The era of squinting at confusing 10-day weather forecasts on our devices could soon be replaced by a crystal-clear vision of long-range weather predictions, thanks to efforts from the Department of Energy's Oak Ridge National Laboratory (ORNL). Utilizing the formidable capabilities of the world's fastest supercomputer, Frontier, researchers have developed an advanced artificial intelligence model dubbed ORBIT that stands to revolutionize how we receive and use weather information. As reported on ORNL's website, this model is trained to provide highly accurate weather predictions anywhere from days to up to a month in advance.
In a move that could upend everything from daily commutes to emergency response strategies, the 2-exaflop HPE Cray EX supercomputing system of Frontier has trained what is termed the largest AI model for weather forecasting to date—covering our globe down to individual street addresses. Prasanna Balaprakash, ORNL's director of AI programs, explained the significance of this leap in forecasting technology, stating, "These would be forecasts not just for the whole country or state, not just for the local region but for your or my address." According to an interview obtained by ORNL, the goal is to provide people with "hyperlocal, hyperaccurate forecasts" that were previously beyond reach due to the complex nature of climate prediction.
The sophisticated ORBIT system, which stands for Oak Ridge Base Foundation Model for Earth System Predictability, operates with 113 billion model parameters and boasts a stunning 90 to 95% accuracy rate for short-term forecasts. The longer-term forecasts also show promise with accuracy rates ranging between 60 to 80%. This breakthrough earned the ORNL team a finalist nomination for the prestigious Gordon Bell Prize for Climate Modeling. The distinction is notable for recognizing significant advances in high-performance computing used in climate modeling applications.

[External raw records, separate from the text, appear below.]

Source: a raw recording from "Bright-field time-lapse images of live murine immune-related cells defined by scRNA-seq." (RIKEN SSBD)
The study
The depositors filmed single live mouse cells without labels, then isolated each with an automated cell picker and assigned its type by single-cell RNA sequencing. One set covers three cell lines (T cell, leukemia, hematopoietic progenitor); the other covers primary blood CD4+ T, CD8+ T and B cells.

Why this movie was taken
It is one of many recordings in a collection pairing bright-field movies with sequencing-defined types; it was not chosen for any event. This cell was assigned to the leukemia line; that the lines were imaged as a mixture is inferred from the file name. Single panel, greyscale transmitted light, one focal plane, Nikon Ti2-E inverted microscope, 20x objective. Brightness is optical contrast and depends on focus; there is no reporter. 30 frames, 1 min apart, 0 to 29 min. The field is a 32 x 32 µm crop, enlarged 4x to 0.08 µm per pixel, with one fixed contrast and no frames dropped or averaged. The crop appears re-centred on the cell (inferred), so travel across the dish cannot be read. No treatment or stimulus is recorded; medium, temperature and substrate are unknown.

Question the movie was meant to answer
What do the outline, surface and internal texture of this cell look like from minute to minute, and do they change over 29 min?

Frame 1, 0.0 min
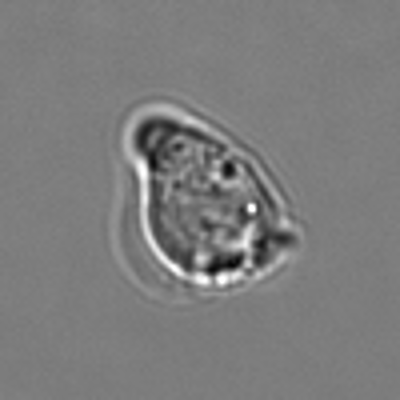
This is a single living mouse leukemia cell, a blood-derived cell with a large nucleus and a thin rim of cytoplasm holding mitochondria, vesicles and lipid droplets. Beneath its membrane, an actomyosin cortex sets the shape: tension rounds the cell, while local actin assembly, or pressure pushing membrane off a weakened cortex, makes protrusions. Leukocyte-lineage cells can remodel this cortex within seconds to minutes, so one-minute sampling should catch lasting shape changes but miss brief blebs. With no stimulus recorded, the movie probes spontaneous behaviour.

The cell is already out of round, roughly 11 by 15 µm, so its cortex is not under uniform tension. It extends a blunt, rounded lobe at one end and a small stub near the opposite end. A faint curved line stands up to about 3 µm off one flank, probably the edge of a thin lamella or a clear bleb, though a diffraction fringe is possible. The cytoplasm is granular, with a dark round body of about 1 µm, perhaps a vacuole, and a compact refractile granule or lipid droplet. Dense material crowds the margin beside the stub. The smoother interior may be nucleus, but no nuclear border is clear. The continuous outline suggests an intact cell; a single frame cannot show which end leads.

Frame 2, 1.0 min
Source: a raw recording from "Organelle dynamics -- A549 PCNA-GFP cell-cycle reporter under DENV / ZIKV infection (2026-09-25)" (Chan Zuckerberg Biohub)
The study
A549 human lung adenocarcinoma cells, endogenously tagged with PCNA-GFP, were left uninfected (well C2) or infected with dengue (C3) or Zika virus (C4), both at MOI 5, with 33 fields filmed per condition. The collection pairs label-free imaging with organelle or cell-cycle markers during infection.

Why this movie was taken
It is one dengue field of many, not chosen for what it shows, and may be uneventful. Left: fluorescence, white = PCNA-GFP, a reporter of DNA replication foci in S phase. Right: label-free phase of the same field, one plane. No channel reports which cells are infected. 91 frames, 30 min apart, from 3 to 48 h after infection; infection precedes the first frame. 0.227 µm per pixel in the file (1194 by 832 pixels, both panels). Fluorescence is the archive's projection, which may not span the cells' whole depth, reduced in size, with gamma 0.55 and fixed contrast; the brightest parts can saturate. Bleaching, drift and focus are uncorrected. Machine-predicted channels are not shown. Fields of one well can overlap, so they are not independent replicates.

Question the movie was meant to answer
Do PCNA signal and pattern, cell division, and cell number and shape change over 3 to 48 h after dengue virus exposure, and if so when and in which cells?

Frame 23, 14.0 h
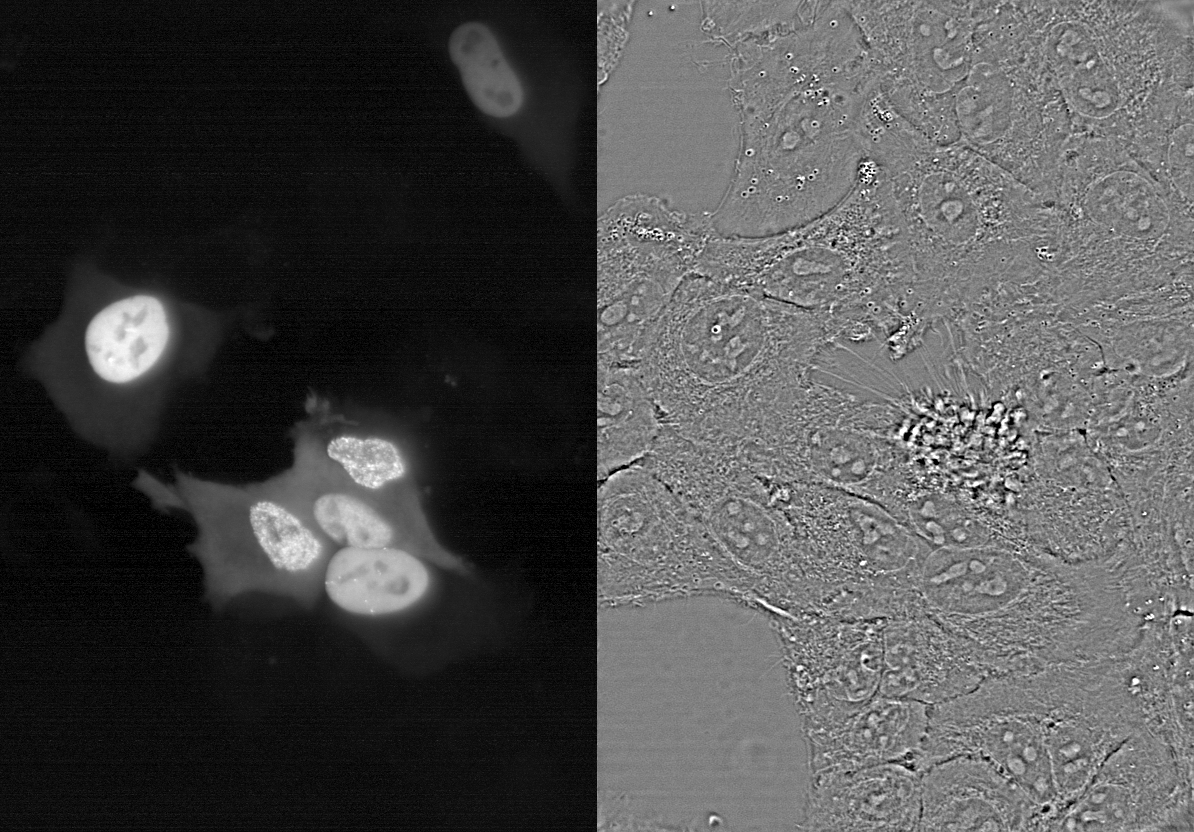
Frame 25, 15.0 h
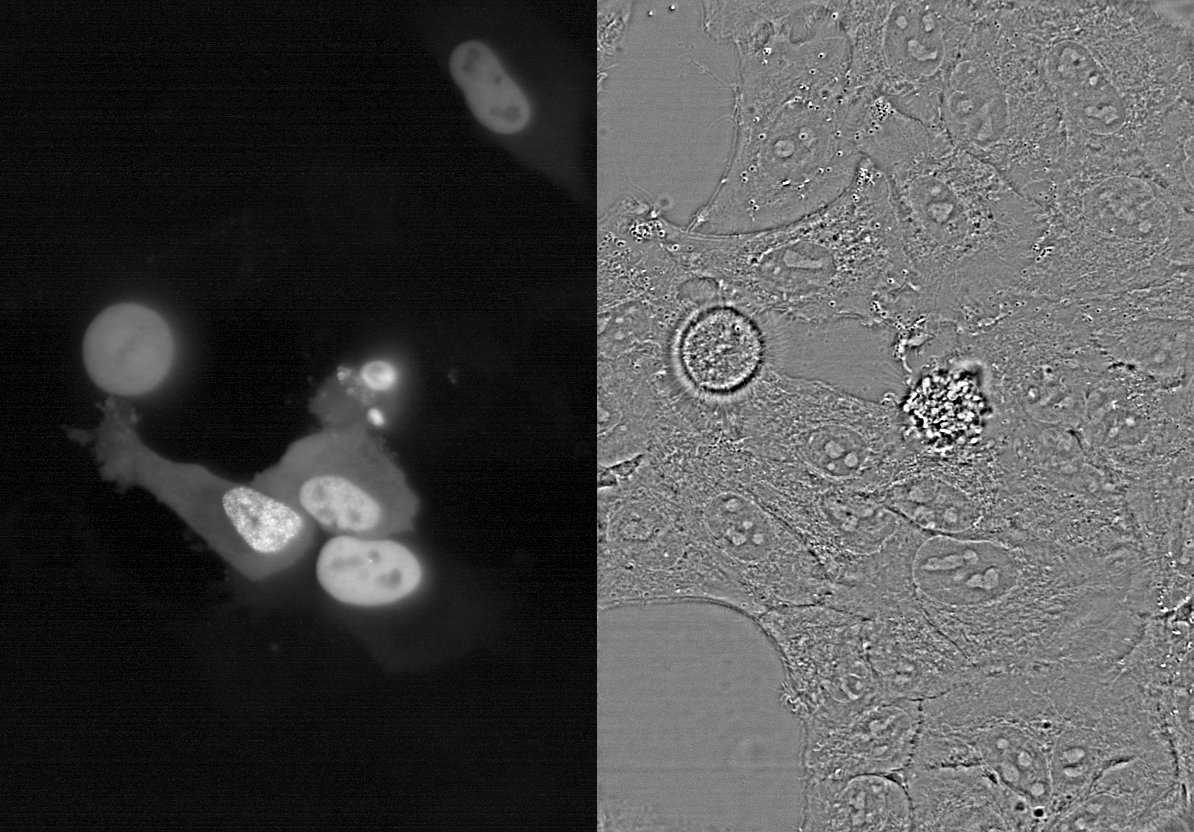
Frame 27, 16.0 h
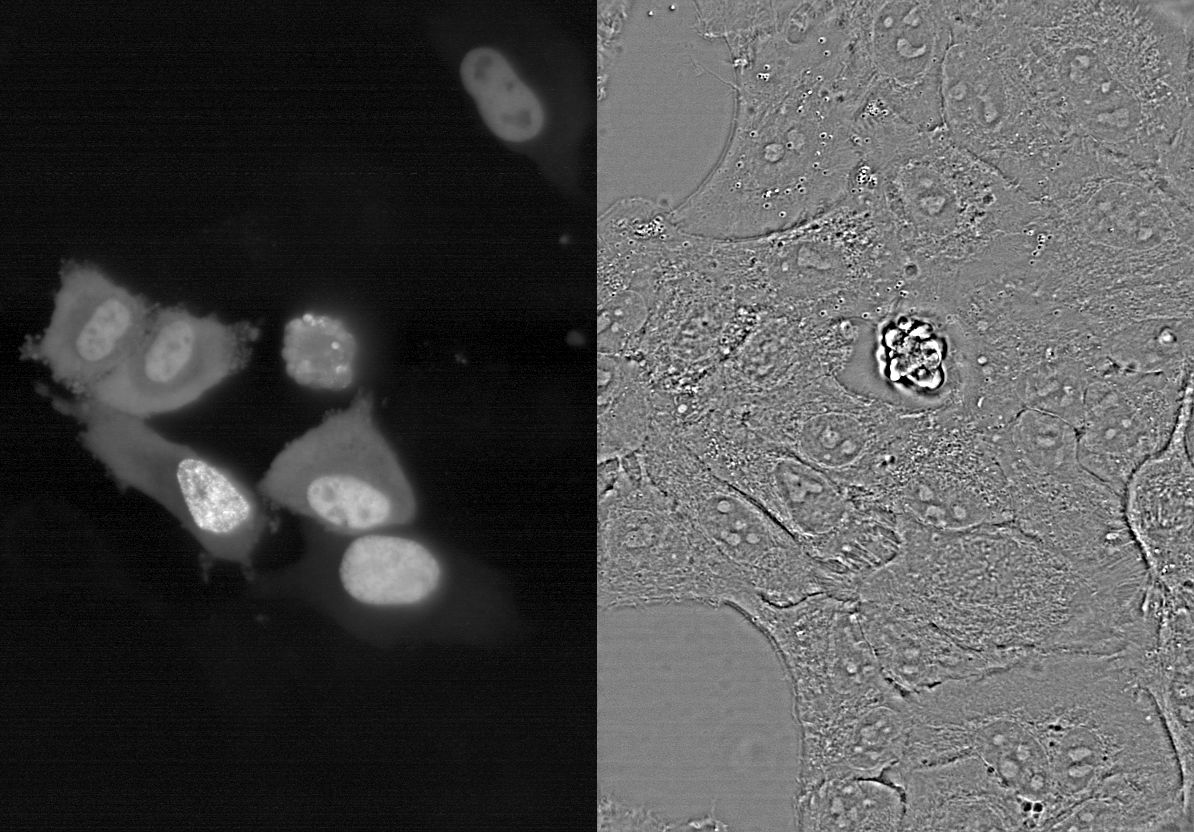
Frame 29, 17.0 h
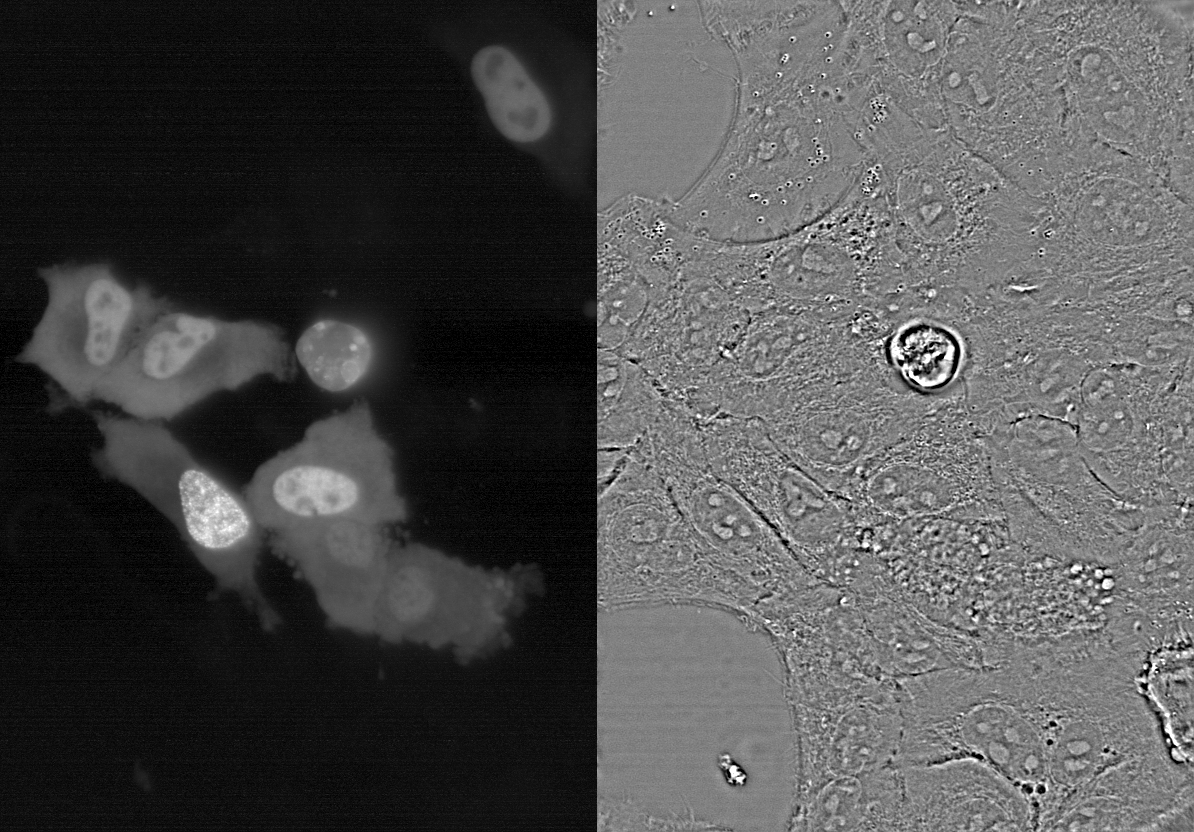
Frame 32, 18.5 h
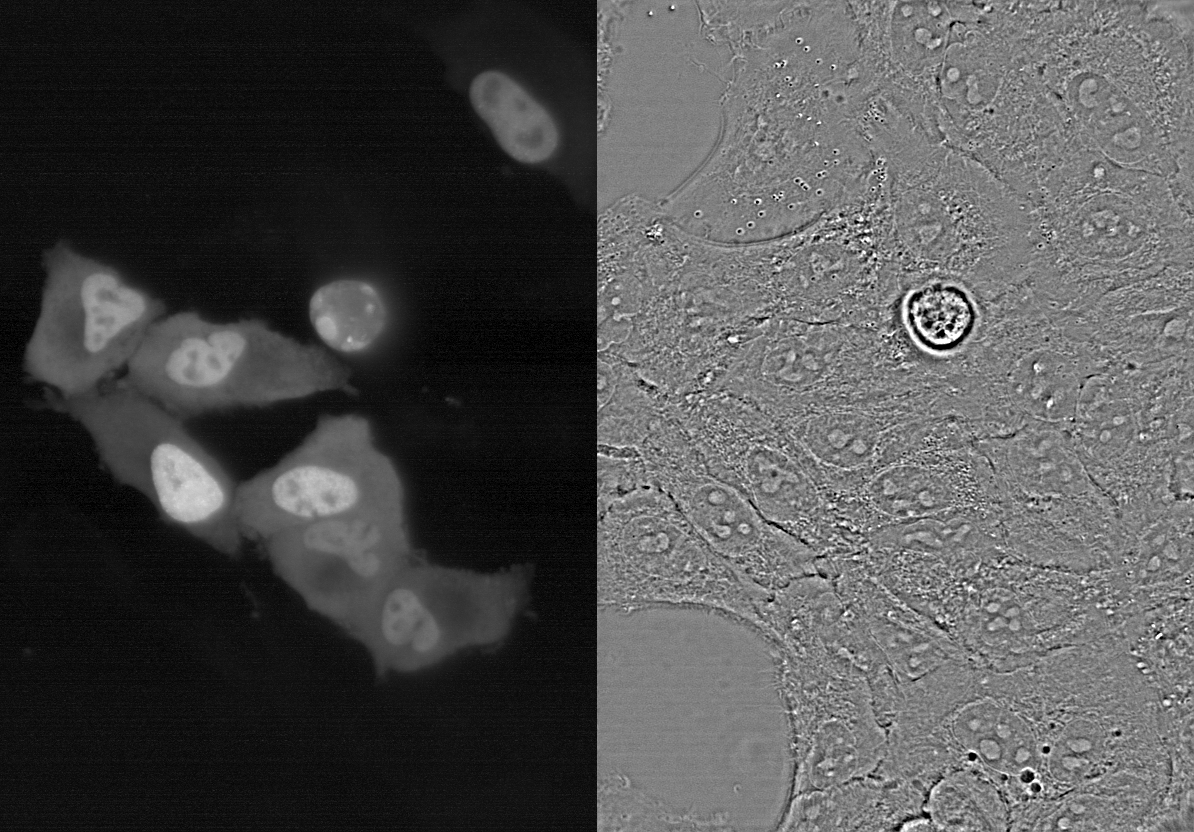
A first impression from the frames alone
PCNA leaves replication foci partway through S phase, partly returns, and all four such cells later die. Seen: the triangular nucleus goes from dense foci to nearly smooth between 11 and 12 h, regains fine grain by 13.5 h and collapses by 14 h. One first-pair daughter turns smooth by 14 h and refocuses by 19.5 h. The other turns smooth at 17.5-18.5 h and collapses at 21 h. The upper-right nucleus gains foci at 19 h, softens, regains them at 22 h, is smooth from 25 h and dies near 30 h. Neighbouring nuclei stay sharp at the same times, so a global focus change is unlikely. None passes through the coarse late-S clumps shown by the three cells that did divide. Inference: reversible, nucleus-wide clamp unloading or a halt in origin firing (checkpoint activation, nucleotide shortage or translation stress), rather than normal S-phase exit. The first case dies at 14 h, early for dengue killing, so inherited replication stress is a serious alternative.

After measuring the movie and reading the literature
Infected-well cells abandon DNA copying, then die
In wells given dengue or Zika virus, 8 of 16 cells followed through DNA copying lost the bright spots that mark it before the normal final stage and then died, four of them after the spots had come back for a time, whereas all 16 cells followed in the uninfected well reached the final stage.

Three tests this reading needs could not be run: EdU for DNA synthesis, viral antigen per cell, and replicate wells. Infection, arrest and cause are therefore inferences; what follows is about PCNA pattern and fate.

PCNA-GFP normally forms fine foci, then coarse clumps in late S, then becomes smooth in G2. In two uninfected movies, 16 of 16 nuclei followed to late S showed the clumps. Three nuclei in the main dengue field did so and divided.

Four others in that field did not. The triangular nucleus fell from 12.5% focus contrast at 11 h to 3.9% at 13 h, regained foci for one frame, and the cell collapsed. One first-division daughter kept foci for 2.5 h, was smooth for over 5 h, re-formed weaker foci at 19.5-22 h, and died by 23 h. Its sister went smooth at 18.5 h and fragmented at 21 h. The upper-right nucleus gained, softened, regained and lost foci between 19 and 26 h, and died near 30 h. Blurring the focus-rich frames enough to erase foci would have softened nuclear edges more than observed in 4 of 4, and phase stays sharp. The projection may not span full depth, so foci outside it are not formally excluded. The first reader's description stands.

Importantly, while popular AI models used for various applications, such as OpenAI's ChatGPT, are built upon large language models, ORBIT differentiates itself by relying on a foundation model that intakes an extensive array of weather-specific data, such as cloud formations and temperature fluctuations. During the training process, the involvement of more than 6,000 nodes of Frontier's architecture facilitated the simulations to reach unprecedented speeds, validating ORBIT's capability for dealing with vast amounts of weather data and pattern recognition. Xiao Wang, an ORNL computer scientist, also highlighted ORBIT's design to function "across various computing platforms without being tied to specific hardware" in a statement released by ORNL.
Looking ahead, ORBIT is not only a scientific boon but promises significant energy and cost savings as well. Once the AI model's training is complete, it won't require the same computational heft for updates or usage. As Balaprakash pointed out, "The model only has to be trained once." He anticipates that the same modeling power could eventually be accessed from devices as commonplace as smartphones. This progress aligns with the broader mission of machine learning in meteorology to act as a cheaper, faster, and more efficient surrogate for traditional climate simulations.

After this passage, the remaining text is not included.